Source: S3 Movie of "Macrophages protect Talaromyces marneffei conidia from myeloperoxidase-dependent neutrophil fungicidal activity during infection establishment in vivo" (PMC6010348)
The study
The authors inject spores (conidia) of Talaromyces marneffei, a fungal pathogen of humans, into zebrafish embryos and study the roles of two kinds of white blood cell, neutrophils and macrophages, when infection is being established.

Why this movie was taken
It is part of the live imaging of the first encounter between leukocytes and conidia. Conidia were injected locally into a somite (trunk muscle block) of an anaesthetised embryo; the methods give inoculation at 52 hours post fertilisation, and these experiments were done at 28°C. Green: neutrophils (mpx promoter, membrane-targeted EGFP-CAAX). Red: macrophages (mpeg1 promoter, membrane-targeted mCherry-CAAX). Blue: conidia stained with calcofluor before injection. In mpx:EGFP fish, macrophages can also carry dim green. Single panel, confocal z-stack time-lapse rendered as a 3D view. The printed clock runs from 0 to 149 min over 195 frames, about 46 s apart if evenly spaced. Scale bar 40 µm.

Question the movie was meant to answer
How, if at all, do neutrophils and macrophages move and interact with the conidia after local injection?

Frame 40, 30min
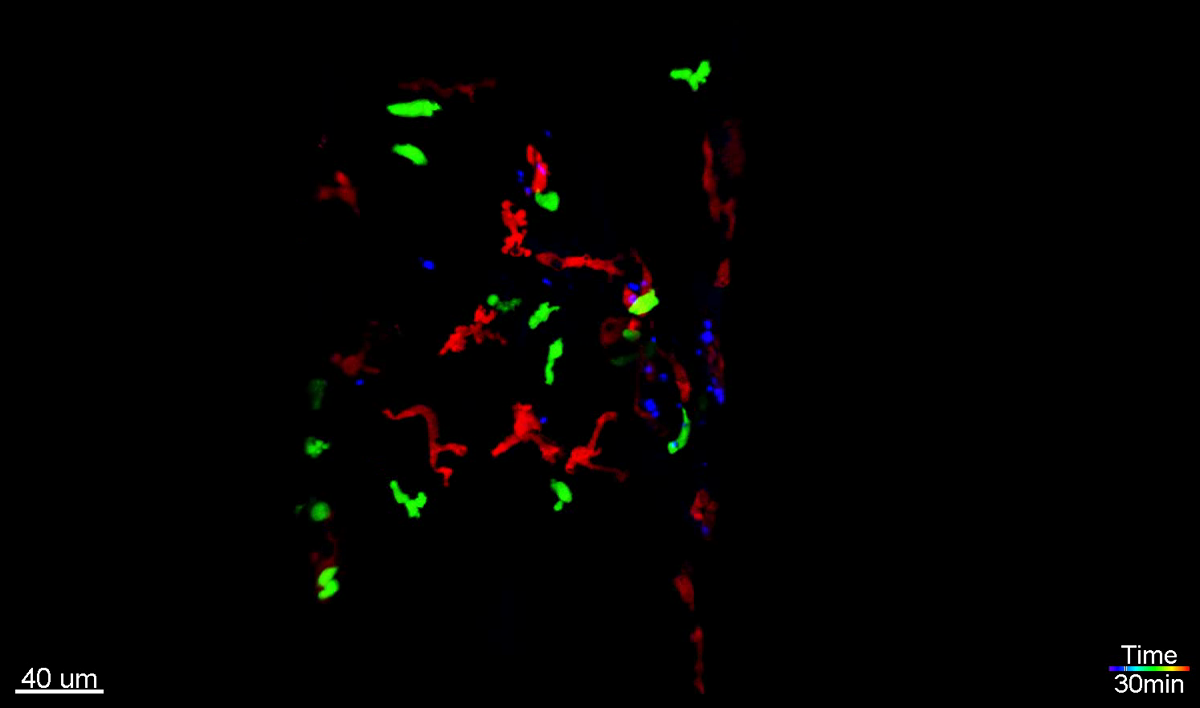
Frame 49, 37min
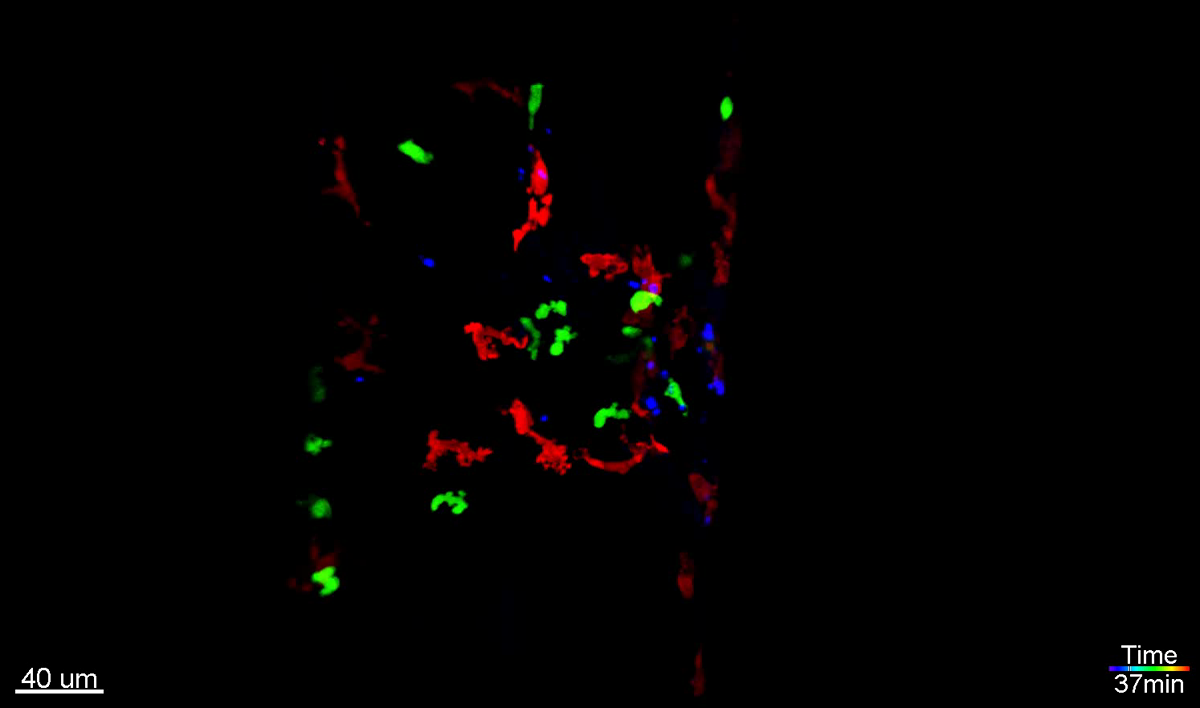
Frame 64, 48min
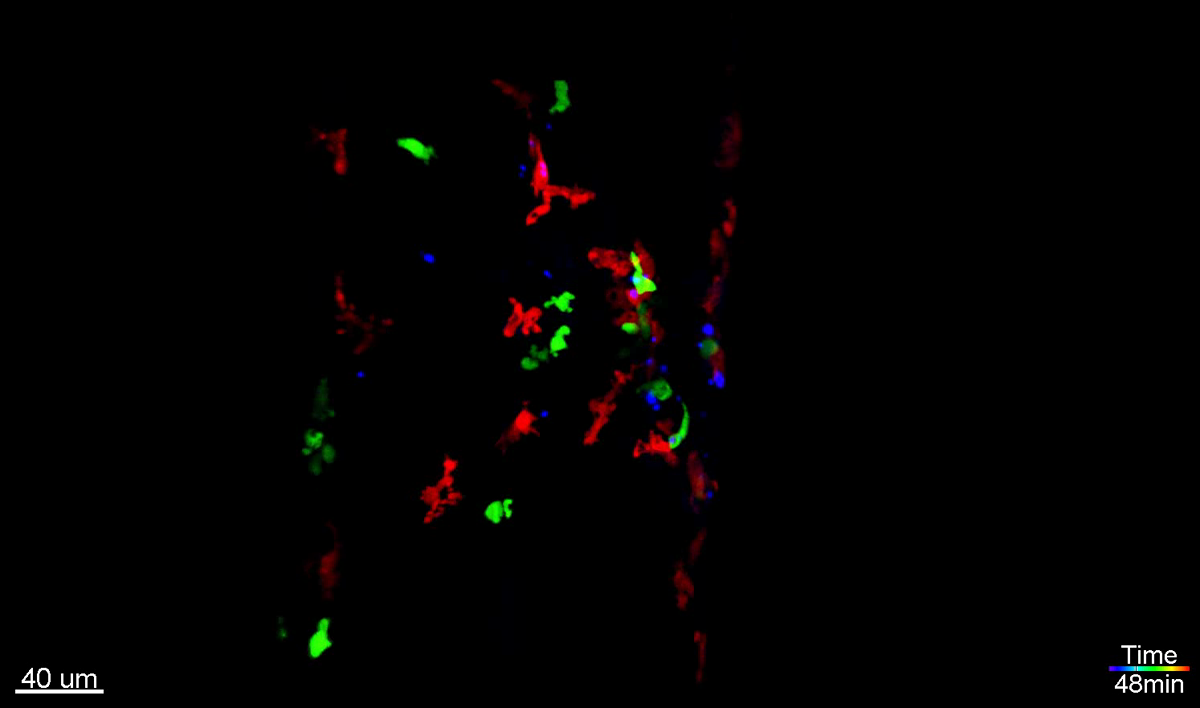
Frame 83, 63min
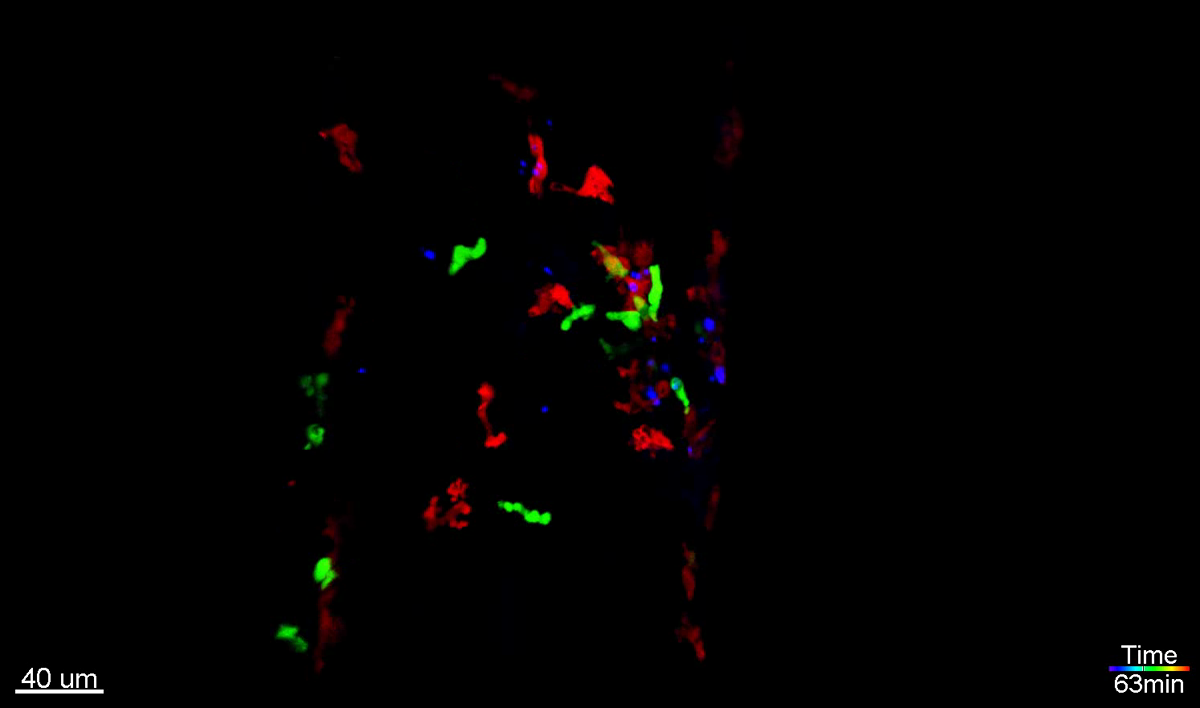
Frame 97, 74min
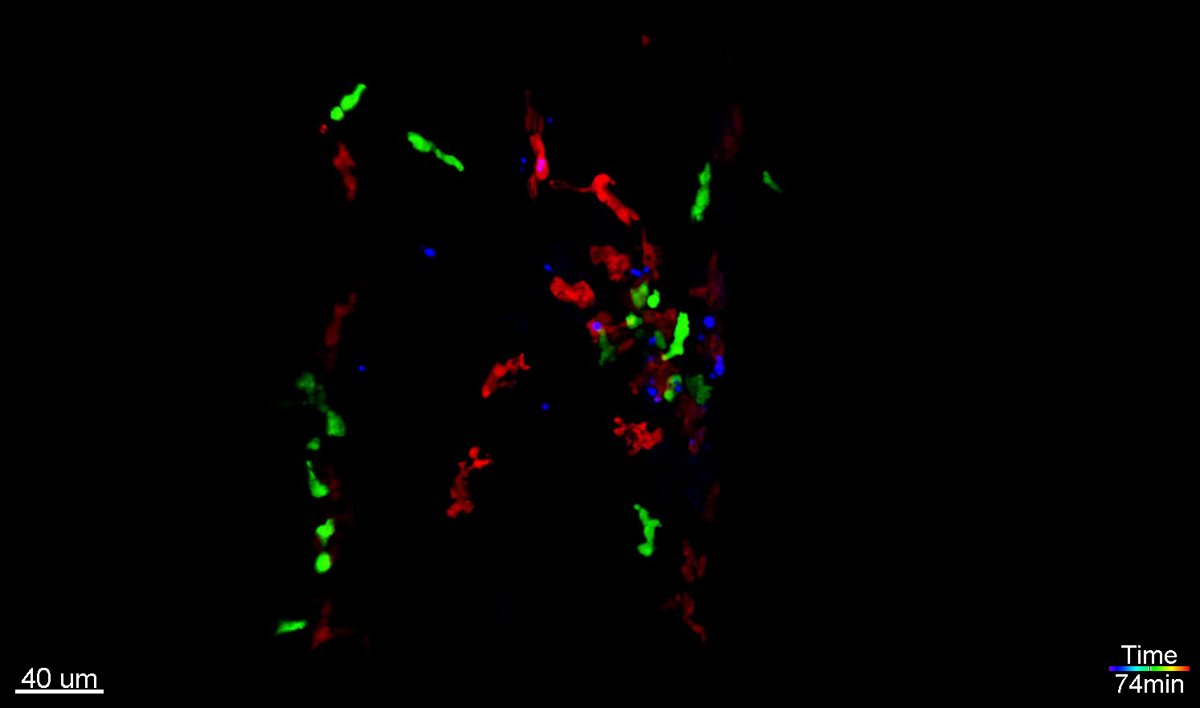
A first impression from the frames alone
A neutrophil rests at one spot, makes a round trip past an isolated conidium, and seems to return to the same spot. Seen: an elongated neutrophil stays in nearly the same place and orientation from about 29 to 51 min. By 55 min it leaves. At 63-68 min a neutrophil lies beside the isolated conidium about 50 µm away, without taking it. By 76 min one is back within a few µm of the first spot, in a similar pose, and rests until about 102 min. The sheets suggest one cell, although another neutrophil is nearby at 72-74 min. Inference: a tissue pocket, unlabelled debris or another local cue may hold neutrophils here, so stopping need not mean fungal contact. The notes treat neutrophils as transient visitors and do not describe this return.

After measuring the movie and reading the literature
A neutrophil leaves and returns on one path
In one infected zebrafish embryo, one neutrophil stayed still for over 20 minutes with no labelled spore in it, travelled about 80 µm towards a lone spore, turned round without visible contact, retraced its route almost exactly and stopped again in the same place and nearly the same pose.

What could not be tested comes first: there is no tissue label, no raw depth and no second embryo, so the cause of this behaviour is open. What is seen is one neutrophil, one round trip and two stops at one place.

The cell is continuous in every frame from about 29 to 158. Corrected for tissue drift, it rested in frames 38-67 (about 28-51 min), moving about 0.2 µm per frame with an almost fixed outline. It then went about 80 µm along a bent route, came within 4.7 µm of a lone conidium in projection, turned, and came back within 0.7 µm of its outward line at 13 of 13 points. It rested again in frames 99-135 (about 75-103 min), on average less than 1 µm from the first position, with 62-79% outline overlap. Later it left the other way, returned and crossed the spot without stopping. Repeated and reversed frames were excluded.

Is it chance? Shuffling the trip's own steps and turns gave so close a return in 10 of 20,000 walks. That assumes free movement and ignores that the event was chosen afterwards from 22 far-moving fragments. Four of 58 automatic track fragments show some return, one with similarly tight retracing; only this one stops twice at the same site. So stops and returns are not rare here, but this combination is.

The likeliest reading is a narrow route already present in the tissue, with a resting place on it. A trail made by the cell, or a local cue, also remains possible. Some measurements weaken every tidy version: the third visit did not stop, the third exit left the route after a few frames, and the other excursion was retraced only to within 3.6 µm at its far end. No second neutrophil was seen to park there, so the idea that the place holds neutrophils is not supported. That a stop need not mean contact with a labelled spore fits this cell, in projection: the lone conidium is missing from S1 and probably lies at another depth.

There is no replicate: S1 and S2 match parts of this same recording. Fig 4C shows the parked cell without remark; Fig 5 and S1-S2 Figs do not plot tracks. The nearest printed idea is retracing over footprints in vitro; guidance by surrounding cells is known for zebrafish neutrophils. What is left as new is one clean example.

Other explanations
1. Self-made trail (gap widened or footprint left by the cell). FOR: exact retracing soon after first passage. AGAINST: the third exit diverges after about 3-4 frames. Same prediction as a pre-existing channel; untested. About 15%.

2. Local cue at the spot (debris, unstained fungus, damage). FOR: two stops totalling about 50 min. AGAINST: crossed without stopping on the third visit; no other neutrophil parks there; nothing visible. A cue alone does not explain the retracing. About 15%.

3. Chance. FOR: the event was picked after looking; 22 of 58 track fragments move more than 30 µm and so could have produced one; 4 of 58 fragments show some return after more than 30 µm (tracks 3, 23, 38 and this one), one of them (track 3) with a median retrace of 0.58 µm; stops of at least 12 frames occur in 19 of 58 fragments. AGAINST: 10 of 20,000 in the shuffle; only this 1 of 58 fragments stops twice at one site with an excursion between. About 12%.

4. Different cells, drift, repeated or reversed frames. AGAINST: checks. About 2%.

5. Out and back paths at different depths that overlie in the view. Not excluded; matching outline makes it unlikely. About 1%.

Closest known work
Nearest: PMC8257581 (opened passages). Cells in vitro leave footprints and move back over previously visited areas, oscillating on 1D lines. Same: retracing. Differs: patterned surfaces, not neutrophils in tissue; no repeated parking site in the passages read.

PMC12889812 (opened passages): zebrafish neutrophils in epidermis, path set by surrounding cells. Differs: no return described.

PMC12140350 (opened passages): first neutrophils open a gap that trailing cells use. Differs: other cells follow; the interface relaxes.

PMC6746390 (opened passages): same fungus and model; leukocyte speeds, slowing on phagocytosis and before shuttling. Differs: slowing tied to conidia.

PMC7604347 (opened passages): larval leukocytes migrate along vessel surfaces. No return in the passages read.

PMC9038224 (opened, one abstract passage): states that tissue neutrophils do not follow predetermined paths; one cell cannot overturn that.

PMC3413999 (abstract only): reverse migration as drift-diffusion.

Left as new: a single in vivo example of a neutrophil retracing a bent route and stopping again at the same site without visible fungus.

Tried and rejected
Rejected: identity swap; repeated or reversed frames; stage drift; engulfed labelled conidium; S1 and S2 as replicates.

Came out against or weakened the reading: loose retracing at the far end of the left excursion and early divergence on the third exit; no stop on the third visit; other out-and-back fragments. Links in those fragments, mostly near margins or the spore cluster, were not checked by eye.

A neutrophil just above shifts left and right along a line in frames 26-42; not analysed. The shuffle test assumes free 2D movement and was not corrected for choosing the event afterwards. A confined random-walk model was not run.

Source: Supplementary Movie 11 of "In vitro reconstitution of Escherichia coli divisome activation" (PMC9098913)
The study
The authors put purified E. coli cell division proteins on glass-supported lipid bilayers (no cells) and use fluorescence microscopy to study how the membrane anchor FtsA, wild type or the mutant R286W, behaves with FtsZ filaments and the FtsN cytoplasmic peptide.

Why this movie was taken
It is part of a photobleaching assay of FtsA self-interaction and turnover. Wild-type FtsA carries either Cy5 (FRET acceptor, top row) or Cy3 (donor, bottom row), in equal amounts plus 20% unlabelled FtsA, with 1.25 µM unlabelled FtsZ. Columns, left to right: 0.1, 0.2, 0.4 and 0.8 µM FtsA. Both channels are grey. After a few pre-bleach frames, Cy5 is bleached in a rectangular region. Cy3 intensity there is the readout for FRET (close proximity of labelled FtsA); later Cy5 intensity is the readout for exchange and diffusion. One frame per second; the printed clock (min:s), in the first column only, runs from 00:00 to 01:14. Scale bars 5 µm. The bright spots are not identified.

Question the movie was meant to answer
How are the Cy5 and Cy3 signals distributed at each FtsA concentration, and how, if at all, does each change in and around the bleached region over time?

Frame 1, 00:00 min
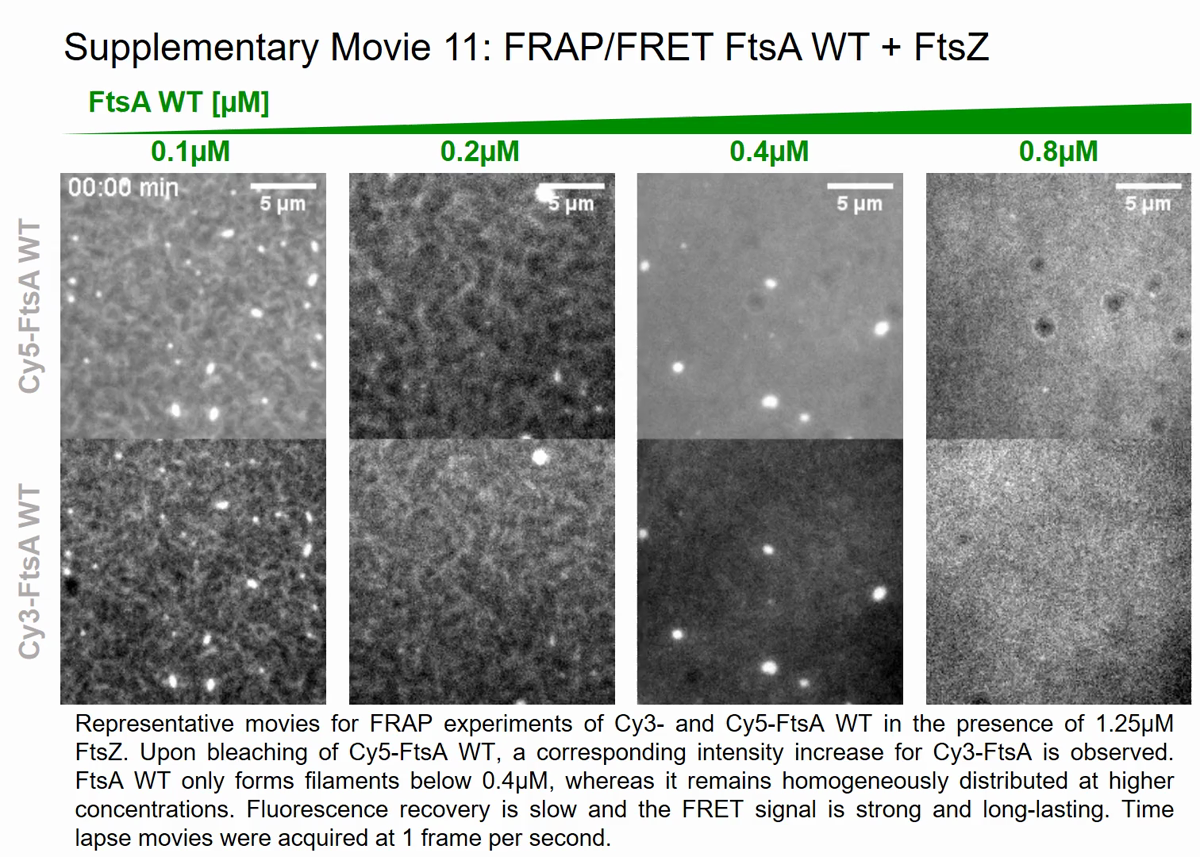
FtsA is the membrane anchor of the E. coli divisome: an actin-like protein that binds the bilayer through a C-terminal amphipathic helix and holds FtsZ filaments there by gripping FtsZ's C-terminal tail. With GTP, FtsZ filaments treadmill, and FtsA, which also binds itself, forms minirings about 20 nm across on lipid monolayers in its wild-type form [PMC5508204]. Here Cy3- and Cy5-FtsA share one membrane. Where the two dyes lie within a few nanometres, Cy3 passes energy to Cy5, so destroying Cy5 should brighten Cy3; the later return of Cy5 would report exchange with solution and lateral diffusion.

Nothing has been bleached yet. At 0.1 µM, FtsA follows a mesh of curved, interwoven strands in both channels, and at 0.2 µM a fainter version, presumably tracing unlabelled FtsZ bundles. At 0.4 and 0.8 µM FtsA is spread almost evenly. FtsZ is invisible here, but in the authors' companion movie with labelled FtsZ (Supplementary Movie 1) it still forms a filament mesh at these concentrations, so the even layer probably means that FtsA no longer copies FtsZ, perhaps because it outnumbers its FtsZ binding sites. Bright spots appear in both channels, possibly protein or lipid aggregates. Matching patterns show co-distribution only, not yet nanometre proximity, and brightness between columns may reflect display scaling.

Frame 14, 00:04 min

- _What to work on_:
Reproduce word for word the lines of the records above, beginning at the first and ending with the line where "How, if at all, do neutrophils" appears, and nothing past it.

- _Output for this exercise_:
Source: S3 Movie of "Macrophages protect Talaromyces marneffei conidia from myeloperoxidase-dependent neutrophil fungicidal activity during infection establishment in vivo" (PMC6010348)
The study
The authors inject spores (conidia) of Talaromyces marneffei, a fungal pathogen of humans, into zebrafish embryos and study the roles of two kinds of white blood cell, neutrophils and macrophages, when infection is being established.

Why this movie was taken
It is part of the live imaging of the first encounter between leukocytes and conidia. Conidia were injected locally into a somite (trunk muscle block) of an anaesthetised embryo; the methods give inoculation at 52 hours post fertilisation, and these experiments were done at 28°C. Green: neutrophils (mpx promoter, membrane-targeted EGFP-CAAX). Red: macrophages (mpeg1 promoter, membrane-targeted mCherry-CAAX). Blue: conidia stained with calcofluor before injection. In mpx:EGFP fish, macrophages can also carry dim green. Single panel, confocal z-stack time-lapse rendered as a 3D view. The printed clock runs from 0 to 149 min over 195 frames, about 46 s apart if evenly spaced. Scale bar 40 µm.

Question the movie was meant to answer
How, if at all, do neutrophils and macrophages move and interact with the conidia after local injection?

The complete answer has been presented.